Till now, this would have typically happened only if the Googlebot was unable to index, because your site was coded in some obsolete language, or was extremely slow, or you had no-index, or a block on the page. As of last year, “Googlebot may decide that some crawled pages on the domain aren’t worth indexing and decides not to index them by looking for a pattern in their URL, meta-information, or content.”
The recommendation by Google is to ensure that the pages have fresh titles and fresh content. In case of shows, here is a general example of a time when DWG helped address a title freshness issue for one of our art clients on ARTdynamix™:
The venue has a repeating annual one-day program, and chooses to promote the program by year and program name, e.g. alphabet-soup-series-2021 page and alphabet-soup-series-2022. In this case, since the 2021 page had been crawled and the meta titles for both pages were alphabet soup series, despite clear differences in content – because some of the content was pulled from the previous year’s page -the bot chose not to index the page.

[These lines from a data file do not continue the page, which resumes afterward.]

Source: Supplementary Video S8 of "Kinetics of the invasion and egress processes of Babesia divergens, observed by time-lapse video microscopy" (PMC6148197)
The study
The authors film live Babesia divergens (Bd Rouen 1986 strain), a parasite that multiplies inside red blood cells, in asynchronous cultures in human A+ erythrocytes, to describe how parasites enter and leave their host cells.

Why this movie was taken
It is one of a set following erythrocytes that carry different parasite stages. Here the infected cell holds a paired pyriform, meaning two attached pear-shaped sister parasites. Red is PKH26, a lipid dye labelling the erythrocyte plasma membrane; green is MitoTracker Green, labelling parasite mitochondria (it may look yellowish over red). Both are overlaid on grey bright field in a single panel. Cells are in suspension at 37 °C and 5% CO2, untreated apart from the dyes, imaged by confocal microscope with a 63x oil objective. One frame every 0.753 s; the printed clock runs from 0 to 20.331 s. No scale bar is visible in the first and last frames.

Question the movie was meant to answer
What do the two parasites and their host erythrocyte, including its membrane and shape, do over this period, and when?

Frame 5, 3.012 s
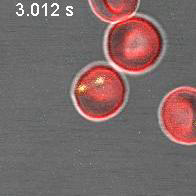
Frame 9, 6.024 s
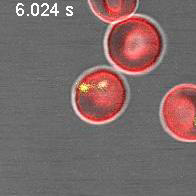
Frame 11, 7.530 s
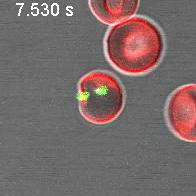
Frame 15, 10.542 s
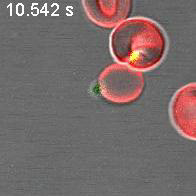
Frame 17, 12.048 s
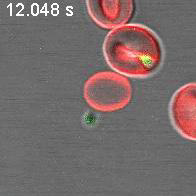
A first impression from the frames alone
The second sister crosses the opened host and leaves elsewhere, rather than following the first through its hole. Frames: the outer parasite notches the rim at 6.777 s and is out by 8.283 s. Its sister is then still inside, moves away from that exit, reaches the rim at 9.036 s and is outside by 9.789 s, roughly 110° round the rim. Inference: each parasite may make its own exit, or the first opening may close or be too small to reuse. Outflow of contents through a single hole should tend to carry the remaining parasite toward that hole, so movement away from it favours motility or a second leak. The second site also faces the nearest erythrocyte, although one case can't show targeting.

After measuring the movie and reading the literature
Two sister parasites leave by different exits
Two sister Babesia parasites leave the same red blood cell about 1.5 seconds apart at points roughly 110 to 120 degrees apart on its rim; the source paper already reports and pictures this for this very movie.

Not tested first: there is no actin inhibitor, no volumetric view and no marked hole here. How the second parasite breaches the membrane is inferred.

Seen: two sister Babesia divergens parasites share one red blood cell. The first notches the left rim at 6.8 s and is outside, tethered there, at 8.3 s. Its sister is then a little above the host's centre. It is nearly invisible at 9.0 s and outside at 9.8 s, touching the neighbour. The exits are 109° apart by the first parasite's position at 9.8 s and about 120° by its position at 8.3 s. The observation holds, but 'crosses' overstates a path that starts near the middle.

The host rounds and shrinks around the first exit. Its bright-field absorption fades from 8.3 to 11.3 s while the neighbour hardly changes. Contents leave as the sister leaves, so this movie cannot exclude flow. The membrane-dye rim does not decide it either: it is bright at the second exit, but it dims at the first exit no more than at a place where nothing left.

Motility has support elsewhere. In S3 the retained sister keeps changing place in a host whose density has stopped changing. Published work shows that cytochalasin D leaves B. divergens able to permeabilise its host but not to escape.

Separate, widely spaced exits by the two sisters of a pair are seen in 2 of 6 movies: this one and S6, 117° apart. They are not a rule. In S7 parasites are at the same neck at two times, in S13 both are together at one place, in S3 one sister never leaves, and S4 cannot be scored. Sisters joined at posterior ends with apical ends apart would be expected to diverge, and random points reach 110° a third of the time. Targeting of the neighbour is untested.

The source paper states the finding. Its Results cite this movie for exit 'from opposite sides' and say that different parasites select different parts of the membrane; Figure 4c prints these frames with both exits marked. What is left as new is the measured angle and the density timing. Whether a first opening closes to a sister remains a minority reading: S3 and S8 are compatible, S7 speaks against generality. I score the finding as already in the source paper, with low interest.

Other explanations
(1) One extended tear, or an opening off the focal plane, used by both: about 15%. For: single plane; faint sister in frame 13; the rim test cannot see a hole anywhere. Against: rim dye is strong (about 140) at the second exit in frame 14. (2) Outflow, or host recoil, carries the sister out by a second leak: about 10%. For: contents fade as it leaves; host centre shifts about 6.5 px right between frames 12 and 14. Against: no jet is seen; the sister then deeply deforms its neighbour in frames 15-18 (a check for 15-16; supplied frames for 17-18); S3 movement at flat density. (3) Host rotation turns one exit into two apparent ones: about 5%. Against: the first parasite stays at 170-180° while the second is out at 61°; detachment of the first from its hole is not excluded. (4) Attraction to the neighbour: untested. The exit faces the neighbour in S8; in S6 only one of two exits is on the neighbour's side. Two random points are at least 110° apart with probability about 0.33 on a sphere and 0.39 on a circle (arithmetic), so the angle itself needs no special cause.

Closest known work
Nearest: the source, PMC6148197 (opened), same movie and same conclusion; new here is only the angle and the density timing. PMC12872469 (passages opened) and its preprint PMC10002801 (passages opened): B. divergens deforms the host, the host rounds as it is permeabilised, parasites escape about 1 s later, and cytochalasin D blocks escape but not permeabilisation; the passages read do not give sister exit positions. PMC3323635 (passages opened): B. bovis merozoites glide by an actin-driven motor at 1.2 µm/s and 1 µM cytochalasin D prevents egress and even obstructs host rupture, which differs from B. divergens; separate exits not mentioned in the passages read.

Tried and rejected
Blob tracking lost the sister in frame 13 at the first threshold; lower threshold and sector means recovered a faint signal. Segmentation failed in frame 15, S13 and S3 at first; a ring fit replaced it. 'The host had emptied before the sister moved' was rejected by the bright-field trace. The rim-gap test was inconclusive: dips occur where nothing left, so my earlier statement that the rim is continuous is withdrawn. Neighbour targeting: untestable from so few cases. S4 stays unscorable after a closer look. S9 was not opened (limit of five).

To resolve this problem, we first 301 redirected the 2021 page to the 2022 page to ensure that the appropriate information reaches the consumer. Second, we requested an indexing of the 2022 page which took a while but was eventually done. Once the 2022 page was indexed, we removed the 301 redirect from the 2021 page. And finally, we modified the title tag for the 2021 page, renamed it redirected the old link, and removed the duplicate content, in case the bot returns to look at these pages. Of course, the time is worthwhile to make sure the page is found!
We encourage you to use more descriptive meta titles, for example if 2021 alphabet soup series is about Diversity, Equity & Inclusion then the meta title of the Diversity-Equity-Inclusion-series page should be 2021 Diversity, Equity & Inclusion program for 2021 alphabet soup series, and for the Disability-Justice-Series page(2022 alphabet soup series) the meta title may be Disability Justice program for 2022 alphabet soup series.
This rule is applicable if you are a presenting organization or have shows of your own and choose to have topical series included and is not necessarily the same for those membership organizations that hold annual conferences, or if you have e-commerce or content site. Googlebot is smart enough to tell the difference and treats them differently.
But no matter what kind of site you have, at the end of the day, you should have an indexing strategy in mind, and create a well-optimized site map and avoid duplicate content.